You are viewing a single comment's thread.

view the rest of the comments →

FuckTheGlobalstElite ago

I did not want to make pre-conceived judgments of a Waldorf education based solely on the evidence of JA and CPP connections; however, as I choose paths and investigate down them, this ideology gets stranger and more disturbing.

From the Emerson Waldorf School site, provided by a previous comment that points out the pedo logo, I browsed through newsletters and came across Douglas Gerwin, who was going to be a speaker at the school according to the newsletter I was reading.

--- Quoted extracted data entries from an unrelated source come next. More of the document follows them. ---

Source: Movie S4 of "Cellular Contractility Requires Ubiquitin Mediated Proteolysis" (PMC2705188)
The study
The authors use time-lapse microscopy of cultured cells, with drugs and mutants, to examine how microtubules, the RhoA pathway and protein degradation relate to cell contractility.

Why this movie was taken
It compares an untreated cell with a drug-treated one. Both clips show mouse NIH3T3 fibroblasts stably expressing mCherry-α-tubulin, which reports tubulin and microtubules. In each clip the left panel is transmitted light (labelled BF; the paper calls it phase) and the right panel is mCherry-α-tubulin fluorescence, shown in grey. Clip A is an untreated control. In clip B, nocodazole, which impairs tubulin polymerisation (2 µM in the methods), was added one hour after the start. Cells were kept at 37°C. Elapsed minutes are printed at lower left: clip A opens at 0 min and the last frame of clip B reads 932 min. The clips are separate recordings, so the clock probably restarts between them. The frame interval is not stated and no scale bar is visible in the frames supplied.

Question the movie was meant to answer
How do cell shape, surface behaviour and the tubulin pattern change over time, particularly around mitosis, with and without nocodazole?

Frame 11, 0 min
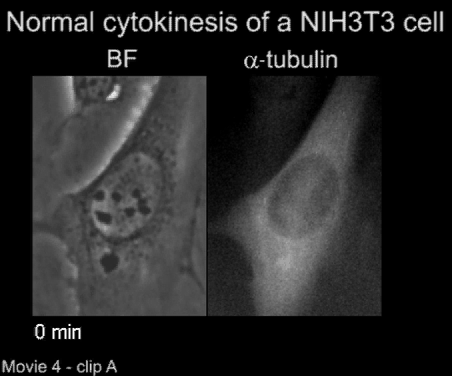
This fibroblast is still in interphase, spread flat and attached among its neighbours. Its nuclear envelope appears intact: phase shows a smooth oval nucleus with several dark, compact nucleoli, and mCherry-α-tubulin is largely excluded from it. Tubulin fills the cytoplasm and the tapering extensions. It is brightest just beside the nucleus, at a compact phase-dark body that could be a vesicle or dense inclusion, so this spot cannot simply be taken for the centrosome. Individual filaments are not resolved, so the haze combines polymer with free subunits. I see no condensed chromosomes, spindle, rounding or blebbing.

Two systems set this cell's shape. Microtubules organise the interior and support its elongated form, while actin and myosin II, activated through RhoA and its kinase ROCK, pull on the cortex and adhesions. The two are coupled: in other work, microtubule loss releases the RhoA activator GEF-H1 and raises contractility (PMC7399486). At mitosis, cells normally round up and rebuild the microtubules into a spindle, which then positions a narrow RhoA zone so that contraction is confined to the equator.

Clip A, titled as normal cytokinesis, provides this untreated baseline. Clip B will ask what happens to contractility, and to its timing around mitosis, when nocodazole prevents tubulin from polymerising.

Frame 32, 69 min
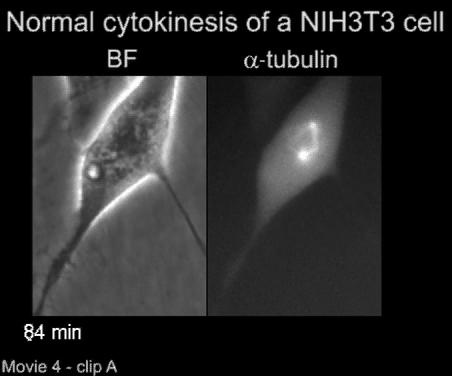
The cell has entered mitosis, with most visible change falling between 72 and 84 min on the movie's clock. Until then it stayed flat, with its nucleus and nucleoli visible. The bright tubulin spot beside the nucleus drew closer together with the phase-dark body, which turned into a ring around a bright centre, so it reports that body rather than a centrosome. A separate faint patch over the nucleus strengthened from about 56 to 72 min, and at 76 min two sharp foci appeared there, on opposite parts of a still-outlined nucleus. These are probably the centrosomes, nucleating more microtubules as they separate.

At 80 min the nucleus still excludes tubulin, but worm-like strands inside it in phase are probably condensing chromosomes. By 84 min the outline and nucleoli are gone, so the envelope has probably broken down, and tubulin sits in two unequal foci joined by a curved band, which fits an early, prometaphase-like spindle. In other cells, CDK1 activity drives this switch, as long interphase microtubules give way to short, dynamic ones around the centrosomes.

Meanwhile the body retracts and thickens, gaining bright phase edges and leaving thin retraction fibres, presumably through adhesion loss and RhoA-driven cortical tension. It is not yet fully round, and neither blebs nor a furrow are visible.

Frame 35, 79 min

I found and read the introduction to one of his books titled, Trailing Clouds of Glory: Essays on Human Sexuality and the Education of Youth in Waldorf Schools. In the last paragraph on page 8, Gerwin aligns his view with the "intentions" of Johann Wolfgang von Goethe. Well, I looked up Goethe and found that he wrote of both boys and girls: "I like boys a lot, but the girls are even nicer. If I tire of her as a girl, she'll play the boy for me as well" (Goethe, 1884). Goethe also defended pederasty: "Pederasty is as old as humanity itself, and one can therefore say that it is natural, that it resides in nature, even if it proceeds against nature. What culture has won from nature will not be surrendered or given up at any price.".

Don't know about everyone else here, but I find it EXTREMELY FUCKING DISTURBING that Gerwin's sex ed book uses the "intentions" of Goethe to support its approach....just saying....

Singleservename ago

Please. Goethe came up before here on voat and it got really embarassing so before you go any further: Goethe is the bard of the Germans and the most famous figure in German literature.

He lived at the end of the 18th century when pederasty and what we now call pedophilia (except prepubescent) were as normal as slavery and public torture.

He's considered a very important thinker too (not by me) so quotations, citations and paraphrases of his work are standard fare for (pseudo)intellectual discourse.

PizzaGateDiscovery ago

If the references to Goethe are specifically about Essays on Human Sexuality taught at the school then the poster has a good point.